What is required: Keep only the lines that hold the string "movie", filtering out the rest of the entries below.

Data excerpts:
Segment Open
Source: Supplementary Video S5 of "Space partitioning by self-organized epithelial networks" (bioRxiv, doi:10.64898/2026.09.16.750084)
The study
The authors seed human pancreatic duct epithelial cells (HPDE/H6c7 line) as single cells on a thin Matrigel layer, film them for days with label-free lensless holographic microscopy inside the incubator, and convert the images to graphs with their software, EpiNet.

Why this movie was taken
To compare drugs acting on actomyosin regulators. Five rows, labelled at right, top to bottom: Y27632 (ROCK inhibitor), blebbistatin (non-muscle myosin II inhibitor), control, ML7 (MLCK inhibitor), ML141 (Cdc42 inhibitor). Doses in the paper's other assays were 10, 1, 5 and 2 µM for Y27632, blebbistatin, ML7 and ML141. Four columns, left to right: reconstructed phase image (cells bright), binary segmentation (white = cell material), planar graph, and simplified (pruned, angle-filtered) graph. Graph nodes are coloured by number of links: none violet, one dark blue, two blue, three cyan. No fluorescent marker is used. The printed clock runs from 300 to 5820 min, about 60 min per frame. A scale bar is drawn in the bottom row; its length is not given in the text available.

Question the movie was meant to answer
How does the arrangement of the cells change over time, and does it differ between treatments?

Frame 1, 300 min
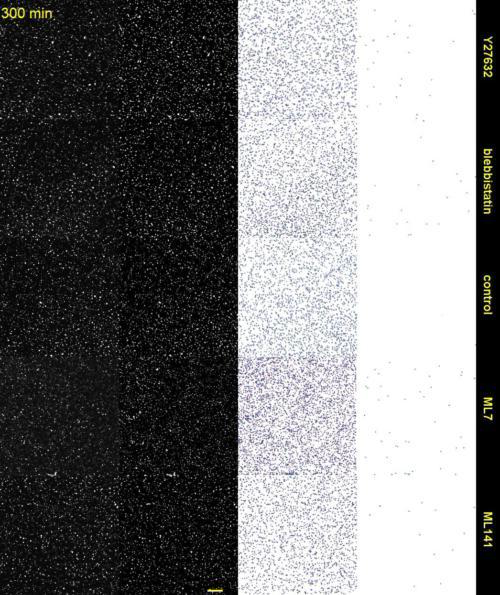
Human pancreatic duct epithelial cells are sitting as a dispersed population on a thin layer of Matrigel, a soft, laminin-rich basement-membrane gel. In the duct, such cells form a sheet joined by E-cadherin junctions; on soft matrix, other epithelial and endothelial cells are known to pull through integrins, strain the gel, move toward one another and join into cords or clusters. That pull comes from non-muscle myosin II on actin. MLCK and ROCK switch it on by raising myosin light-chain phosphorylation (ROCK also restrains the phosphatase), blebbistatin blocks the motor itself, and Cdc42 directs protrusion and polarity, partly upstream of contractility. The experiment asks which of these steps assembly needs.

At 300 min, the cells in all five conditions are still mostly single or in tiny groups: the phase images and masks show small, separate specks spread over the whole field, with no chains or enclosed gaps. The graphs agree, with mostly isolated or barely linked nodes, and pruning leaves almost nothing. No drug effect on architecture is evident yet. The ML7 graph has the densest nodes, but its brighter phase background may add false detections, so I would not read it as more cells. Seeding looks slightly uneven, notably under blebbistatin, and local density could later influence who meets whom.

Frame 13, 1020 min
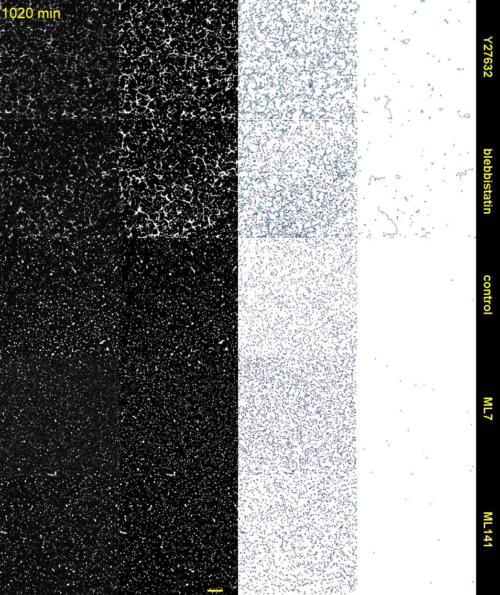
Lowering myosin II activity through ROCK or at the motor itself apparently speeds the joining of duct cells. Under Y27632, specks lengthen and link from about 540-660 min; blebbistatin follows slightly later, and by 1020 min both populations form branched chains, partly enclosing gaps. Their graphs gain links, and a few long paths and small loops survive pruning. Blebbistatin chains are thickest where seeding was denser, so proximity probably helps.

Control, ML7 and ML141 cells remain mostly separate or in small clumps. This weakens my earlier emphasis on strong myosin pull as the driver of assembly, and differs from endothelial cells on synthetic fibres, which stayed single under higher doses of both drugs (PMC6327038). Probably, a softer cortex lets cells spread and extend protrusions that reach neighbours and form adhesions, though single protrusions are not resolved here. Better survival of the treated cells is a weaker explanation at this stage: the summed phase signal, a rough index of cell mass, is about the same in Y27632, blebbistatin and control. ML7's lack of effect suggests that MLCK is not the main brake at this stage, or that its dose inhibits too little.

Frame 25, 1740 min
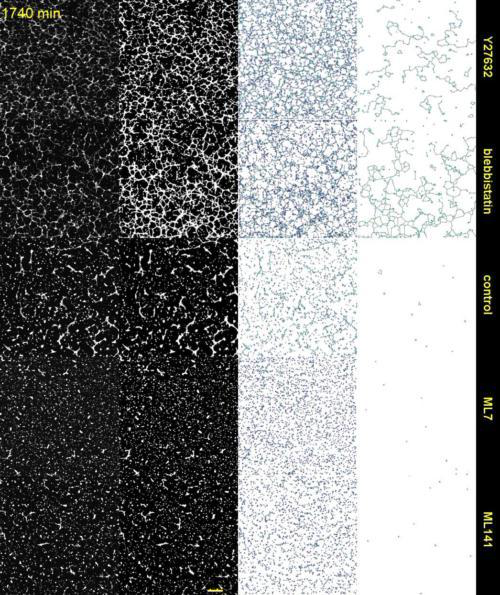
Myosin II-inhibited duct cells have now joined most of their local chains into one meshwork, while ROCK-inhibited cells still hold dense but separate patches. Blebbistatin cells connect first where they were densest, by about 1380 min, and the mesh then spreads into the sparser area; about nine tenths of its pruned graph is now one piece. Under Y27632, long paths survive pruning mainly after 1500 min, and the largest piece is still well under half. The abrupt blebbistatin rise fits percolation: each new contact bridges chains that are already long. Blebbistatin cords enclose wider gaps than the finer Y27632 mesh, perhaps reflecting different residual tension.

Control cells start forming chains at about 1260-1380 min and now make short, thick, branched segments that remain mostly unconnected. Normal contractility therefore probably delays joining rather than preventing it, and compacts the cells once they touch.

ML7 and ML141 cells remain mostly single with a few short clumps, now behind control. This corrects my reading of ML7 as having no effect: MLCK and Cdc42 probably help cells extend or move toward neighbours. The same study's film of isolated cells fits this for Cdc42: ML141 cells stay round and nearly in place for over 4 h, while control and myosin-inhibited cells elongate and move; some compact ML7 cells still move. Since blebbistatin does the opposite, ML7's delay cannot simply be loss of myosin force; local MLCK action, off-target effects or toxicity are possible.

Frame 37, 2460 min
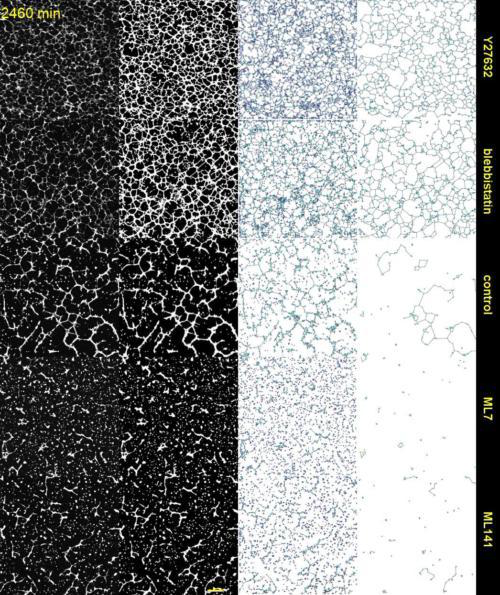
Duct cells with ROCK or myosin II inhibited have closed their meshworks into a field-wide lattice of polygons. Y27632 patches merge abruptly at about 1800-2100 min, so both treatments now form one connected sheet of cords. Blebbistatin cells fill most of their sparser area by about 2220-2340 min, and in both treatments the open paths that survived pruning become adjoining loops. Growth is shifting from linking chains to closing gaps. Y27632 loops still look somewhat finer.

Control cells lengthen their thick segments and fuse them into branched cords. The first large loops close around 2220-2340 min, where clumps were densest, while many single cells remain in the wide gaps. Control now carries as much cord as the inhibited fields did about 15-21 hours earlier, so a lag of roughly half a day at the first chains has grown. It also makes a coarser network, probably because contractile cells gather into fewer, thicker cords that must span longer distances.

ML7 and ML141 cells now make short branched chains, ML141 slightly ahead, resembling control near 1740-1860 min. They are delayed rather than blocked, which weakens severe toxicity as an explanation; slower movement or protrusion, or partial inhibition, fits better.

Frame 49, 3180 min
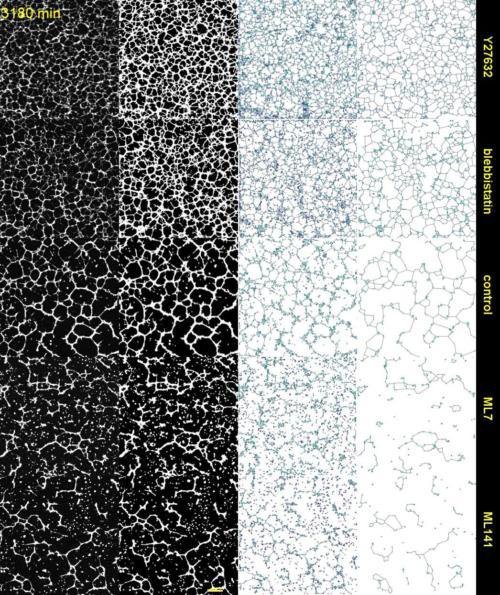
The control duct cells now cross from separate branched cords to one network spanning most of the field. Free cord ends meet neighbouring cords, mainly from about 2820 min, and the pruned graph turns from a few local loops into many adjoining polygons. Fewer single cells remain in the gaps, probably because cords recruit them, though some may have died. The thick cords and wide, rounded gaps suggest that intact contractility keeps tissue compact and under tension, which shape alone cannot prove.

ROCK- or myosin II-inhibited cells keep their lattices and mainly subdivide or fill the remaining large gaps, so their fast phase is over.

ML7 and ML141 cells lengthen chains and close their first loops, mostly after 2940 min, but their paths now separate. ML7 cells overtook ML141 near 2700 min and carry about 1.4 times as much cord, as much as control had only some 6 hours earlier, although their chains are still mostly unjoined. ML141 cells resemble control about 14-16 hours earlier, and their cord length has barely grown since 2940 min. ML7 cells therefore probably started late and then assembled quickly, perhaps as inhibition faded, whereas ML141 cells seem to be persistently poor at adding cord.

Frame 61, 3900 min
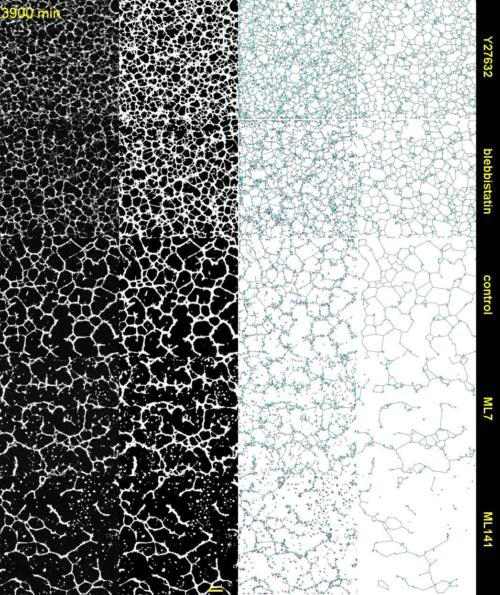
The control duct cells are now finishing a network and starting to remodel it. Cords close many remaining openings, mostly in the upper half of the field, and the pruned graph shows polygons through most of it; one large opening in the lower part stays unclosed, lined by free cord ends. Total cord length peaks near 3720 min, so building is giving way to rearrangement. Some cords run strikingly straight between junctions, as expected of strands under tension, though no force is measured here.

ROCK- or myosin II-inhibited cells largely hold their finer lattices. Blebbistatin cells complete loops in formerly open patches while their gaps become more rounded, so low contractility still permits slow rearrangement.

ML7 cells fuse chains into long cords and adjoining loops. They now carry about as much cord as control did 12-15 hours earlier, but only about half of it is joined into one piece. ML141 cells gradually join into one branched path with a few loops, leaving isolated thick clumps and a patch of mostly single cells. Their total cord length stopped rising near 3300 min and is only just over half of control's, so their assembly has stalled rather than merely lagged. Probably ML141 cells gather locally but seldom bridge wide gaps, consistent with impaired Cdc42-guided protrusion; uneven density could also contribute.

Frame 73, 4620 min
Segment Closed
Solution for this exercise:
Why this movie was taken
Question the movie was meant to answer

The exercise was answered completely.